Sterling Profit Taking By Investors Following Rally This Week – Germany 25 Billion Budget Shortfall

Following this weeks rally the pound edged lower on Thursday as investors booked profits and assessed the continued uncertainty about when Britain will exit the European Union and on what terms.

Sterling has surged to multi-month highs this week after Prime Minister Theresa May said lawmakers would get the chance to vote on a delay to Brexit if they choose not to back her Brexit withdrawal agreement. Sterling touched its highest since September, $1.3351 versus the dollar, on Wednesday and a 21-month high of 85.295 pence per euro.

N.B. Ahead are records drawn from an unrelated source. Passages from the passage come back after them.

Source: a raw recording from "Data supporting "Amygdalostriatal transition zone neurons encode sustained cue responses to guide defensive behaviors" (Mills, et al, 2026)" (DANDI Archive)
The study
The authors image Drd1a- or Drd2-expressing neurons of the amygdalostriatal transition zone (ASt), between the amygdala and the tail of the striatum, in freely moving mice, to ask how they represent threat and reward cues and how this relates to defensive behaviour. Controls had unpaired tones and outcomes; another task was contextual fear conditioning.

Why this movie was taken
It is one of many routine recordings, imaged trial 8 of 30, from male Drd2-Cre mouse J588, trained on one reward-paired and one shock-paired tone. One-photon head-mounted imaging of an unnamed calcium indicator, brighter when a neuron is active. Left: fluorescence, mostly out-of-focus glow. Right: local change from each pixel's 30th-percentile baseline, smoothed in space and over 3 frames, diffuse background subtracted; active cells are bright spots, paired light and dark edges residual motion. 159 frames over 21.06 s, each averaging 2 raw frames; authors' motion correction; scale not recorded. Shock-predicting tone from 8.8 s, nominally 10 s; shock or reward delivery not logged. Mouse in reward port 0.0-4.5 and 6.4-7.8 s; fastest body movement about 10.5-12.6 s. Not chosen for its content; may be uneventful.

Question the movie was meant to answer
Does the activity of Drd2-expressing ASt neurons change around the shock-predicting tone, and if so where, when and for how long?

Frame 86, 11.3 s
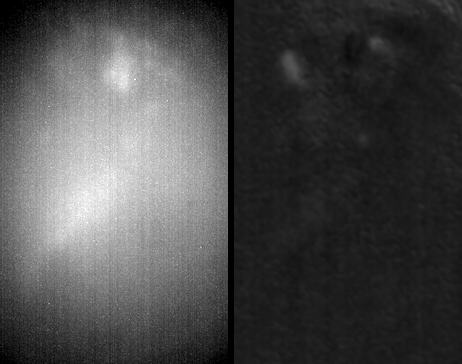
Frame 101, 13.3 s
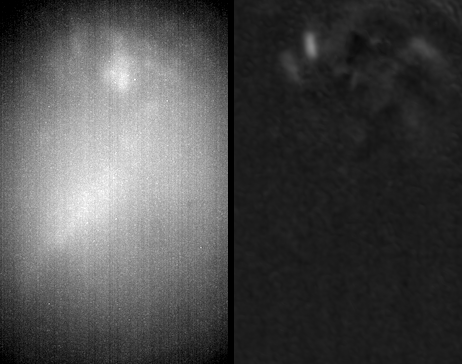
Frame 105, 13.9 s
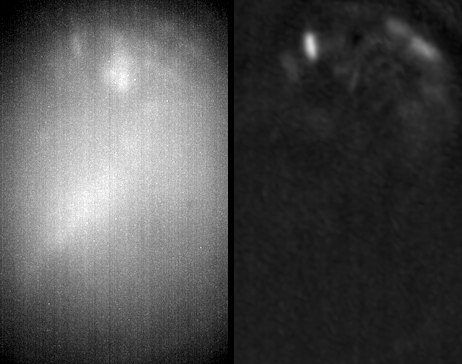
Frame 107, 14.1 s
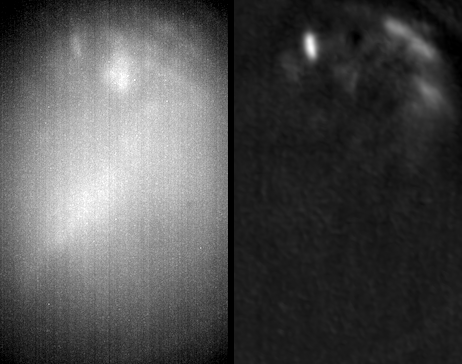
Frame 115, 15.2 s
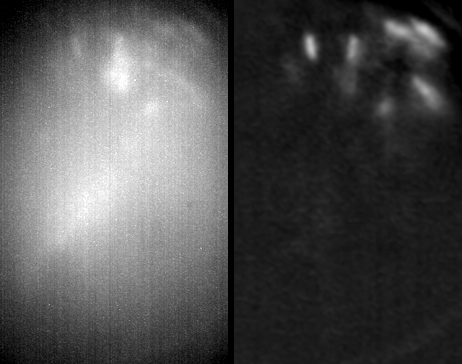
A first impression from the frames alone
Resolved Drd2 activity is poor during the fastest movement and surges once the mouse is almost still. Seen: from about 10.5 to 12.6 s no source clearly joins and existing signals drain. From 13.1 s the compact cell and the edge group rise strongly in calm tissue, with raw glow climbing around them. Background supplies the movement times. Established: indirect-pathway neurons in much of dorsal striatum are often more active during movement, so this order is the opposite of a simple movement signal. Inference: the cells may report immobility, movement termination or freezing, or threat processing that builds during the tone. One trial cannot separate these, and motion during running could hide weak cells.

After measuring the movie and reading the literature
Threat-tone spots brighten after running stops, once
In one trial of one mouse, no bright spots switched on while it ran during a shock-warning tone and five did within two and a half seconds after it stopped, but no other mouse clearly repeated this, so it may be only a late response to the tone or chance.

The order of events is real in this movie; its cause is untested, because other trials of J588 that could separate tone time from stop time were not available.

Of 18 separate onsets, 17 confirmed in the raw panel, none falls in the run at about 450-490 px/s (10.5-12.6 s) and five fall in the next 2.6 s. A compact spot and an edge spot leave baseline at 13.06 s, further edge spots at 13.6-14.0 s and a rod-shaped cell at 15.06 s, while earlier signals fade. A fixed landmark stays within 0.25 px until 13.9 s, and artificial rises of a fifth of the display range are found equally often in the run and in stillness, 90%. Strong onsets were therefore not hidden; weak ones could have been. Spots after about 15.5 s are less safe because residual shift grows to 2.5 px.

Several measurements speak against a stop signal. Ten of 18 onsets come before the run, most before the tone. The mouse was equally slow at 0-4.4 s and the compact and edge spots stayed dark, although the rod cell fired. Random shifts of the onsets give both the empty run and the cluster 3.1% of the time, in windows chosen after the fact. In the two other shock-tone mice it does not repeat: J650 has four onsets before its stop and none after, its brightest cell rising at tone onset; J642 shows no increase at two stops and is quiet while still. The unpaired mouse J634 has more onsets after two of five stops, which neither needs the threat nor makes a rule. 

I favour late, staggered responses during the tone (about 50%), inferred from the paper's report of heterogeneous Drd2 responses over 1-10 s of this tone. Against that, the delay here is four seconds, J650 responded at once, and spots were active before the tone. Chance ordering (about 25%) and a stop or immobility signal in a few cells (about 20%) remain open.

The source paper tested movement in ASt electrophysiology and found cue rather than motor coding; in the parts I read it does not align Drd2 calcium signals to stops in this task. Nearest outside it, indirect-pathway cells of the ventral tail striatum are more active in movement than freezing, while in dorsal striatum offset groups and relative activity in immobility are known. What is left as new is one order in one trial. Aligning all J588 shock trials separately to tone and to stops would decide.

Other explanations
1. Ongoing sparse activity, order by chance (about 25%). For: onsets throughout, 10 of 18 before the run; joint chance 3.1% for windows chosen afterwards. Against: the group at 13-15 s is the brightest in the clip.
2. Stop, freezing or immobility signal in some cells (about 20%). For: order here; J634 has more onsets after 2 of 5 stops; indirect-pathway cells are relatively active in immobility in dorsal striatum (PMC10435545). Against: J650 4 before and 0 after its stop; J642 no increase at 2 stops, quiet while still, brighter with movement (r=+0.60, part may be motion); stillness at 0-4.4 s did not recruit the group; the paper could not decode freezing or darting from ASt electrophysiology.
3. Suppression by running with rebound (about 4%). No dip below baseline was shown; the fading began before the run.
4. Motion, focus or processing artefact for the first strong rises (about 1%). 17 of 18 onsets appear in the raw panel. Spots after about 15.5 s are less safe, because residual shift reaches 2.5 px.

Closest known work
PMC13592531 (opened): nearest; same data and region, Drd2 responses during the tone; its movement test used electrophysiology, not Drd2-identified, and favoured cue coding.
PMC9897731 (opened): neighbouring ventral tail striatum, miniscope, indirect-pathway cells in auditory fear learning; more active in movement than freezing with or without the tone, opposite to this trial.
PMC10435545 (opened by keyword): dorsal striatum open field; average activity is lower in direct- than indirect-pathway cells in immobility, the reverse of many moving behaviours; no threat.
PMC12590872 (opened by keyword): dorsolateral striatum, head-fixed; indirect-pathway onset and offset groups; no threat.
PMC7884702 (abstract only): D2 cells of the tail striatum in sound-driven freezing and flight.
Left as new: only the order in one trial of one ASt mouse.

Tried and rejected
Focus or shift for the first rises; running hiding strong rises; panel scaling or background subtraction (17 of 18 onsets have a local raw rise). The clip baseline is a fixed image per pixel and two-frame averaging plus 3-frame smoothing blurs onset by a few tenths of a second; neither makes a several-second order, but the 21 s excerpt was one of 30 trials and the pattern was picked by eye. The whole-field shift estimate was biased by newly lit cells, so a landmark was used; its first run crashed, redone in a check. Population versus log speed here: r=-0.23, uninformative. Detections in J919 (250) and J642 (258 merged, 30 confirmed) are mostly noise at those display gains and are not cell counts.

It is up more than 4 percent against both currencies so far in 2019.

The opposition Labour party said this week it would support a new referendum on Brexit after parliament defeated its alternative plan for leaving the EU.

Many banks have lowered their forecasts for a no-deal Brexit this week but there remains a high degree of uncertainty, with options ranging from May’s deal being passed, a delay to Brexit or even a second referendum.

On Thursday, the British currency slipped 0.2 percent to $1.3286 by 1535 GMT. The losses were of a similar magnitude versus the euro, with sterling 0.2 percent lower at 1.1683.

Investors have rushed to adjust their positions as the risks of a no-deal Brexit look less worrying, pushing sterling higher.

Germany faces the risk of steep U.S. tariffs on cars and a no-deal Brexit, a double whammy which could bring a golden decade of growth in Europe’s powerhouse economy to an end.

A stagnating German economy or even a recession would hold back the euro zone as a whole and cast uncertainty over the European Central Bank’s planned exit from its loose monetary policy.

The Berlin government is already facing a budget shortfall of up to 25 billion euros (21.5 billion pounds) by 2023 as the economic slowdown means tax revenues will come in below previous estimates, according to a finance ministry document.

Nonetheless, faced with the threat of a recession, Finance Minister Olaf Scholz is prepared to bend Germany’s strict debt rules.

Germany, which barely avoided a recession last year, is especially vulnerable to both the risks of U.S. tariffs of up to 25 percent on cars and Britain sliding out of the EU on March 29 without a deal to govern future trade relations with the bloc.